## Dataset excerpts
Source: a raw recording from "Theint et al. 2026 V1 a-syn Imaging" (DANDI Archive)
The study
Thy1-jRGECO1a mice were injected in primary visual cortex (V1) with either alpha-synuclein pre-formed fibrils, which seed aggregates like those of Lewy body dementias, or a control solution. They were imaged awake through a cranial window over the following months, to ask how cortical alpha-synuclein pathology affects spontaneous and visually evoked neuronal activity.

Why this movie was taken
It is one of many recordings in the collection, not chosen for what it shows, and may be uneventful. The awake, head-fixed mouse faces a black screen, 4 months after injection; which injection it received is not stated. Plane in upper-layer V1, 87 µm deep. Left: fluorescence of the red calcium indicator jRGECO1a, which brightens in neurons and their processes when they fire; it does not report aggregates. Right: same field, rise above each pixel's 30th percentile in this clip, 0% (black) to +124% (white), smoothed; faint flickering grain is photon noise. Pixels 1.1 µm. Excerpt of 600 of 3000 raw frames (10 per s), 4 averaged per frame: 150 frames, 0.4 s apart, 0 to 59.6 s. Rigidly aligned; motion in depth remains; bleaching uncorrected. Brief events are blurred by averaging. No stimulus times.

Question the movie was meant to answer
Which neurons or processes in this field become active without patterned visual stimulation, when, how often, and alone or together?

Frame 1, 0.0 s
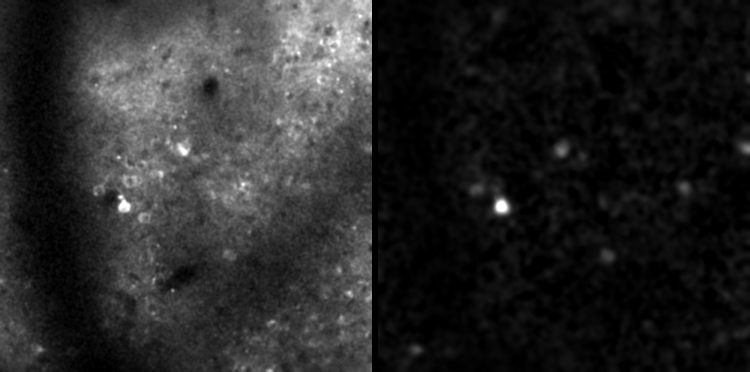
This is upper-layer mouse V1, where mostly excitatory neurons (the usual Thy1 population) sit in a felt of dendrites and axons. At 87 µm, near the layer 1/2 border, much of that diffuse neuropil probably includes apical tufts of deeper pyramidal cells. Several somata appear as rings because jRGECO1a is largely kept out of the nucleus; the broad dark bands are probably shadows of overlying surface vessels, and the compact dark spots vessels within the tissue.

When a neuron spikes, calcium enters through voltage-gated channels, binds the indicator and brightens it, then is pumped out over roughly a second, so bursts show better than single spikes. Even with a black screen, recurrent, thalamic and arousal-related inputs keep awake V1 active. The clip asks which cells fire, and whether together; it cannot show aggregates or reveal which injection was given.

Activity is sparse now. One soma in the small cluster beside a dark, vessel-like gap is at the top of the rise scale, so it has probably just fired a burst. A few scattered somata or processes are weakly raised, while most of the neuropil stays near baseline, arguing against a field-wide event. One frame cannot tell whether these signals are rising or decaying.

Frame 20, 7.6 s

## Instructions for the task
Could you retype every record above exactly, leaving the pictures out?

## Solution
Source: a raw recording from "Theint et al. 2026 V1 a-syn Imaging" (DANDI Archive)
The study
Thy1-jRGECO1a mice were injected in primary visual cortex (V1) with either alpha-synuclein pre-formed fibrils, which seed aggregates like those of Lewy body dementias, or a control solution. They were imaged awake through a cranial window over the following months, to ask how cortical alpha-synuclein pathology affects spontaneous and visually evoked neuronal activity.

Why this movie was taken
It is one of many recordings in the collection, not chosen for what it shows, and may be uneventful. The awake, head-fixed mouse faces a black screen, 4 months after injection; which injection it received is not stated. Plane in upper-layer V1, 87 µm deep. Left: fluorescence of the red calcium indicator jRGECO1a, which brightens in neurons and their processes when they fire; it does not report aggregates. Right: same field, rise above each pixel's 30th percentile in this clip, 0% (black) to +124% (white), smoothed; faint flickering grain is photon noise. Pixels 1.1 µm. Excerpt of 600 of 3000 raw frames (10 per s), 4 averaged per frame: 150 frames, 0.4 s apart, 0 to 59.6 s. Rigidly aligned; motion in depth remains; bleaching uncorrected. Brief events are blurred by averaging. No stimulus times.

Question the movie was meant to answer
Which neurons or processes in this field become active without patterned visual stimulation, when, how often, and alone or together?

Frame 1, 0.0 s
This is upper-layer mouse V1, where mostly excitatory neurons (the usual Thy1 population) sit in a felt of dendrites and axons. At 87 µm, near the layer 1/2 border, much of that diffuse neuropil probably includes apical tufts of deeper pyramidal cells. Several somata appear as rings because jRGECO1a is largely kept out of the nucleus; the broad dark bands are probably shadows of overlying surface vessels, and the compact dark spots vessels within the tissue.

When a neuron spikes, calcium enters through voltage-gated channels, binds the indicator and brightens it, then is pumped out over roughly a second, so bursts show better than single spikes. Even with a black screen, recurrent, thalamic and arousal-related inputs keep awake V1 active. The clip asks which cells fire, and whether together; it cannot show aggregates or reveal which injection was given.

Activity is sparse now. One soma in the small cluster beside a dark, vessel-like gap is at the top of the rise scale, so it has probably just fired a burst. A few scattered somata or processes are weakly raised, while most of the neuropil stays near baseline, arguing against a field-wide event. One frame cannot tell whether these signals are rising or decaying.

Frame 20, 7.6 s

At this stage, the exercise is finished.